Among several requirements, the regulations stipulate that:
A. Insurance companies should establish an intermediary management system with clear channels of authority and responsibility
The insurance company shall set up an intermediary channel management department and a special post at its headquarters. The special post is to be filled by a person designated to have responsibility for intermediary channel management.
The insurance company shall establish an auditing system to ensure compliance in intermediary operations.
B. Insurance companies should strengthen management of their cooperation with intermediary partners
The insurance company shall stipulate the relevant obligations of the responsibilities of the intermediaries they cooperate within, including compliance with rules and quick action to correct non-compliance, if any.
The insurance company shall establish an administrative file for each intermediary, accurately recording the agency’s credentials, personnel qualifications, shareholder risk assessment, training, business conditions and compliance evaluation.
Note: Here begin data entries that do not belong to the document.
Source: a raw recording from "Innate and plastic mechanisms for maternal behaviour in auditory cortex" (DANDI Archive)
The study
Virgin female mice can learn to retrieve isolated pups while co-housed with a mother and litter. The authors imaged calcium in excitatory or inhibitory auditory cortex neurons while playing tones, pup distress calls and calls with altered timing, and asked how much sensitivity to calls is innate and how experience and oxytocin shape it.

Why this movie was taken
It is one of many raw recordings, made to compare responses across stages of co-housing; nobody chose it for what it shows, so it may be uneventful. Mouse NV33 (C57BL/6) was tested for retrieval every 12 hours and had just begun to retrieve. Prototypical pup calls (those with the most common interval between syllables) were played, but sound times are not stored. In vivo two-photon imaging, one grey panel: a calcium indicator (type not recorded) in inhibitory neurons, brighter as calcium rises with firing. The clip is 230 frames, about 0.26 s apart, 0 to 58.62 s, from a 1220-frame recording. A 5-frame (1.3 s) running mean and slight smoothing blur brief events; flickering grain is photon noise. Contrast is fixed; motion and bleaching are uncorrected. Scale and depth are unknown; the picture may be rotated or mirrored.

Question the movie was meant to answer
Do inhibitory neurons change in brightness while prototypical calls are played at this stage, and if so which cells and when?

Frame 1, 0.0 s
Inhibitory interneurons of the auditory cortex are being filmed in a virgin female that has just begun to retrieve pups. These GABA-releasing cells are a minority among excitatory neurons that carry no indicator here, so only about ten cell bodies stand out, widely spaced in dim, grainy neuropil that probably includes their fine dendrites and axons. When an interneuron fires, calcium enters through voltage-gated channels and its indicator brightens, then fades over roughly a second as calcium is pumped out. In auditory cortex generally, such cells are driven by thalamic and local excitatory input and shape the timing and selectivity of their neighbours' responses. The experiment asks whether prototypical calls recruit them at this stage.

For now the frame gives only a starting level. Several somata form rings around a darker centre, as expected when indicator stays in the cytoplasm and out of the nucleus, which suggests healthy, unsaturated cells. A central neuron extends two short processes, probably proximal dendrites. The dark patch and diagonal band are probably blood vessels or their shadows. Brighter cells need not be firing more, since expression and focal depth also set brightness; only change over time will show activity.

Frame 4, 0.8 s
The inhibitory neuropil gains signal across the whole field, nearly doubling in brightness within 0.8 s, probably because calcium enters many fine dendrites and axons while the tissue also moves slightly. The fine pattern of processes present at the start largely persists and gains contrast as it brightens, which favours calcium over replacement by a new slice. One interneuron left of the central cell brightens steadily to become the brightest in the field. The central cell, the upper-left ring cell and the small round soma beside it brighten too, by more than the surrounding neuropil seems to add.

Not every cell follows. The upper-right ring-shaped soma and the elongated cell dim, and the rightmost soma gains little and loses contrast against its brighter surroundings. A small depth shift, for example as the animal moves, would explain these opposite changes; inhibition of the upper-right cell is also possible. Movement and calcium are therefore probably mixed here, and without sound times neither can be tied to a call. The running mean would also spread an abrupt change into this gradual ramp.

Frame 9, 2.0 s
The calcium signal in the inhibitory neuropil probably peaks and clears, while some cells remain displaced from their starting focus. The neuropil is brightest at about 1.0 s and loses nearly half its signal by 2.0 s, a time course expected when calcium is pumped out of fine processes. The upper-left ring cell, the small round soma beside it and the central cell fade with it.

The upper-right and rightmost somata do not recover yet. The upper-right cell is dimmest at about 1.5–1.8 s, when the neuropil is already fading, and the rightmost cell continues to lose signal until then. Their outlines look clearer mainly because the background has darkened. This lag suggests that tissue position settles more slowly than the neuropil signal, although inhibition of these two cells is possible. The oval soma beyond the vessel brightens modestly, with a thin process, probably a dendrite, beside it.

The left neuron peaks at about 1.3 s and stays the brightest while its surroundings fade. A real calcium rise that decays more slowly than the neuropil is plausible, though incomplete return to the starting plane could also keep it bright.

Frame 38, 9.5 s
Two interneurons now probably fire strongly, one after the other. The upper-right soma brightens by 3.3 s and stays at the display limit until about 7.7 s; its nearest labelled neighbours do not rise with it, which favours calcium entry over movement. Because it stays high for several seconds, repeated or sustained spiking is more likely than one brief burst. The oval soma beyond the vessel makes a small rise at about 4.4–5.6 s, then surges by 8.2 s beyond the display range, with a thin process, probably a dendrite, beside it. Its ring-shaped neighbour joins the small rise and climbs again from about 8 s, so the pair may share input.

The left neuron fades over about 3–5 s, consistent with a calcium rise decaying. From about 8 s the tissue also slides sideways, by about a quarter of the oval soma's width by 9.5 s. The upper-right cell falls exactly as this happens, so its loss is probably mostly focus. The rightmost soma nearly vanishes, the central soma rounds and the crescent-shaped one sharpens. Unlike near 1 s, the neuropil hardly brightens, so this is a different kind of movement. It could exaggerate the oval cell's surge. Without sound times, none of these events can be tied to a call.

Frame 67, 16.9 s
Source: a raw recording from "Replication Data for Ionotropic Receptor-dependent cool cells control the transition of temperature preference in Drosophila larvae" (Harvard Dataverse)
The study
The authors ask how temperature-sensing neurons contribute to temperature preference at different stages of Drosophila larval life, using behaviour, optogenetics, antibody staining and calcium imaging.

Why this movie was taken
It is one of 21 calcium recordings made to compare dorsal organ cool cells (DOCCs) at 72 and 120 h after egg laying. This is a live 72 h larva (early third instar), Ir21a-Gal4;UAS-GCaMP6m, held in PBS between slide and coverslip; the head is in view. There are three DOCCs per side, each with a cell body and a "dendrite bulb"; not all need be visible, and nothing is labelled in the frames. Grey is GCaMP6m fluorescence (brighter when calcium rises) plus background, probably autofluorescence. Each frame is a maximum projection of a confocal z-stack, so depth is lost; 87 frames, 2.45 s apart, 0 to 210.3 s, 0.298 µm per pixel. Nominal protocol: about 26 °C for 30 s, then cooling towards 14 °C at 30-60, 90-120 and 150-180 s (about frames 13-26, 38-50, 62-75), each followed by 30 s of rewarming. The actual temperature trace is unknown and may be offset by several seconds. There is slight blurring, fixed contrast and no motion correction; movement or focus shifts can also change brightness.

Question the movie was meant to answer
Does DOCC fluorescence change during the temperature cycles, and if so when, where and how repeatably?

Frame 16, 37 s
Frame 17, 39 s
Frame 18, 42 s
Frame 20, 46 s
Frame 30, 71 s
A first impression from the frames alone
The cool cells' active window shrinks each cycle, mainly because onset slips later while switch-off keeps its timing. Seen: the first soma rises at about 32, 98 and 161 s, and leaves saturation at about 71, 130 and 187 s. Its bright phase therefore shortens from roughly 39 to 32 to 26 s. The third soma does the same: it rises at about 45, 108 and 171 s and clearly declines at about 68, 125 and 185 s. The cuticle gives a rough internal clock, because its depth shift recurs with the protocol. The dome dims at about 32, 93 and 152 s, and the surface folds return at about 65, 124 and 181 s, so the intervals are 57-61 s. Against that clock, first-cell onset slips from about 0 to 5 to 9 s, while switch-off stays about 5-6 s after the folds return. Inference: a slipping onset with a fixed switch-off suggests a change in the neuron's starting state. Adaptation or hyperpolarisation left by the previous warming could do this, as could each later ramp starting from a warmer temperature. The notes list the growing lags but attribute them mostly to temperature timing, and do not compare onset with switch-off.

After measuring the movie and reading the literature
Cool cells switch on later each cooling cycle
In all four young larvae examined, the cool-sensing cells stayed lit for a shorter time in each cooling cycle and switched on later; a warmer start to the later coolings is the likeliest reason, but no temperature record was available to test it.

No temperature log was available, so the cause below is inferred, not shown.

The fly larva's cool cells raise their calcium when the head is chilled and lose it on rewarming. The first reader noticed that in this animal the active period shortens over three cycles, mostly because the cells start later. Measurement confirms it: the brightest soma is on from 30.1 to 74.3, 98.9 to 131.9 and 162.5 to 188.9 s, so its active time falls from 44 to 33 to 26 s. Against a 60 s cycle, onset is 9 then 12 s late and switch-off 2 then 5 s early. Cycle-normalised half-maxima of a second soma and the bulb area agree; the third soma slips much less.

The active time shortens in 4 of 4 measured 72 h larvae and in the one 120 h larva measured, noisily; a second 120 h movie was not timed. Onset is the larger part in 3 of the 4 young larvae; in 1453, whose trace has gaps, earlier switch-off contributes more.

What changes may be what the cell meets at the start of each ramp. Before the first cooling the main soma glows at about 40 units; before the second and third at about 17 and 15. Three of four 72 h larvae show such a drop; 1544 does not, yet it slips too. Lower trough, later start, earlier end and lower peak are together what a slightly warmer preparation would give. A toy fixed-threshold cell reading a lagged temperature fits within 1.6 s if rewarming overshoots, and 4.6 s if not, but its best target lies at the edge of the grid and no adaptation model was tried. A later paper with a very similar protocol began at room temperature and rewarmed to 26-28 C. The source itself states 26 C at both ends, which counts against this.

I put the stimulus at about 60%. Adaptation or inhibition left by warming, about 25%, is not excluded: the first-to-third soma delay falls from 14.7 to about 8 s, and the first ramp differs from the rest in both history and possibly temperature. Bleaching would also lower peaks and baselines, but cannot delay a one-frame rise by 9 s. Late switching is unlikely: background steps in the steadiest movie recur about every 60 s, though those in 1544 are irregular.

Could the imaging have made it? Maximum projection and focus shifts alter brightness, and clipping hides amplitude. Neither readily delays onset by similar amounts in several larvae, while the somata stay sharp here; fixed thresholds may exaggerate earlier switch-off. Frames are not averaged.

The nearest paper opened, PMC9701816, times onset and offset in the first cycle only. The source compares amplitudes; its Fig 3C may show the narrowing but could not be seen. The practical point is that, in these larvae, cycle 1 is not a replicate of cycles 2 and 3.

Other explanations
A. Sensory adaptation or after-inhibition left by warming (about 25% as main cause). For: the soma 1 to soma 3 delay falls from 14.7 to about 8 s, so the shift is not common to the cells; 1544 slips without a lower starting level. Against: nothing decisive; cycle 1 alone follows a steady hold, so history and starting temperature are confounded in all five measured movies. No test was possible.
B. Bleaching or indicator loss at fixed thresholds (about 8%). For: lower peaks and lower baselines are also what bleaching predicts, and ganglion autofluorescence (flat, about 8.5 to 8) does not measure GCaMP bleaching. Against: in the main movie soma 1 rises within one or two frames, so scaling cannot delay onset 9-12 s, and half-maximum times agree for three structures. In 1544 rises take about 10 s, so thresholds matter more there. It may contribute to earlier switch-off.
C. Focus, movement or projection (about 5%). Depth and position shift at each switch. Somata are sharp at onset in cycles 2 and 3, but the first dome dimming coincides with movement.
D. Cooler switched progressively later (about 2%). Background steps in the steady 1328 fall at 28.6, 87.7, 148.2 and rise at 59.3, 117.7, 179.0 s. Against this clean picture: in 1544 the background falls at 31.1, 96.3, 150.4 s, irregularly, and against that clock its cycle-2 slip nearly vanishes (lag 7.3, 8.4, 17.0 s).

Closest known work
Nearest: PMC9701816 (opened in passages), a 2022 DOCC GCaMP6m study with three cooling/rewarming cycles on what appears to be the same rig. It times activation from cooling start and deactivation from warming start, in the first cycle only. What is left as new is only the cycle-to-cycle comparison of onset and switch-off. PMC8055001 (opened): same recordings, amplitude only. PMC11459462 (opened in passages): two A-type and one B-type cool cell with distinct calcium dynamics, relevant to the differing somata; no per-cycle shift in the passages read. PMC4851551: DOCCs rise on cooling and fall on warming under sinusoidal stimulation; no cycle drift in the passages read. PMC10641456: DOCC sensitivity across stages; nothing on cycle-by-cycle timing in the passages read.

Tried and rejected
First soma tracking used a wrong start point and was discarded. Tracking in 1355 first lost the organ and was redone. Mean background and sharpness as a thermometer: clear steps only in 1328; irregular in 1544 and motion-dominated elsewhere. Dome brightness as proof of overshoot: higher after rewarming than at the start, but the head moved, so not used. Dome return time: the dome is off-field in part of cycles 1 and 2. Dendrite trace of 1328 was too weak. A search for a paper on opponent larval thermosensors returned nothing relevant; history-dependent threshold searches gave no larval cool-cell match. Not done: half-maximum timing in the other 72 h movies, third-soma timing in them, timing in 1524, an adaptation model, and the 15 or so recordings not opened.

Insurance companies shall ensure the authenticity of insurance contracts issued by their intermediaries, and strengthen customer information collection, recording, and management.
Insurance companies shall set up a system for the management of individual insurance agents, and to ensure that the agent registration data are true and accurate. Establish a regular product inspection mechanism for products sales, and resolutely prohibit the sale of non-insurance financial products.
If an insurance company cooperates with a third-party internet platform, the head office shall manage the relationship, including the signing of cooperation agreements.
C. Insurance companies may not use the intermediary channel to carry out illegal activities
The insurance company and its staff members shall not directly or indirectly give the intermediary business entity and its staff members benefits other than those stipulated in the contract.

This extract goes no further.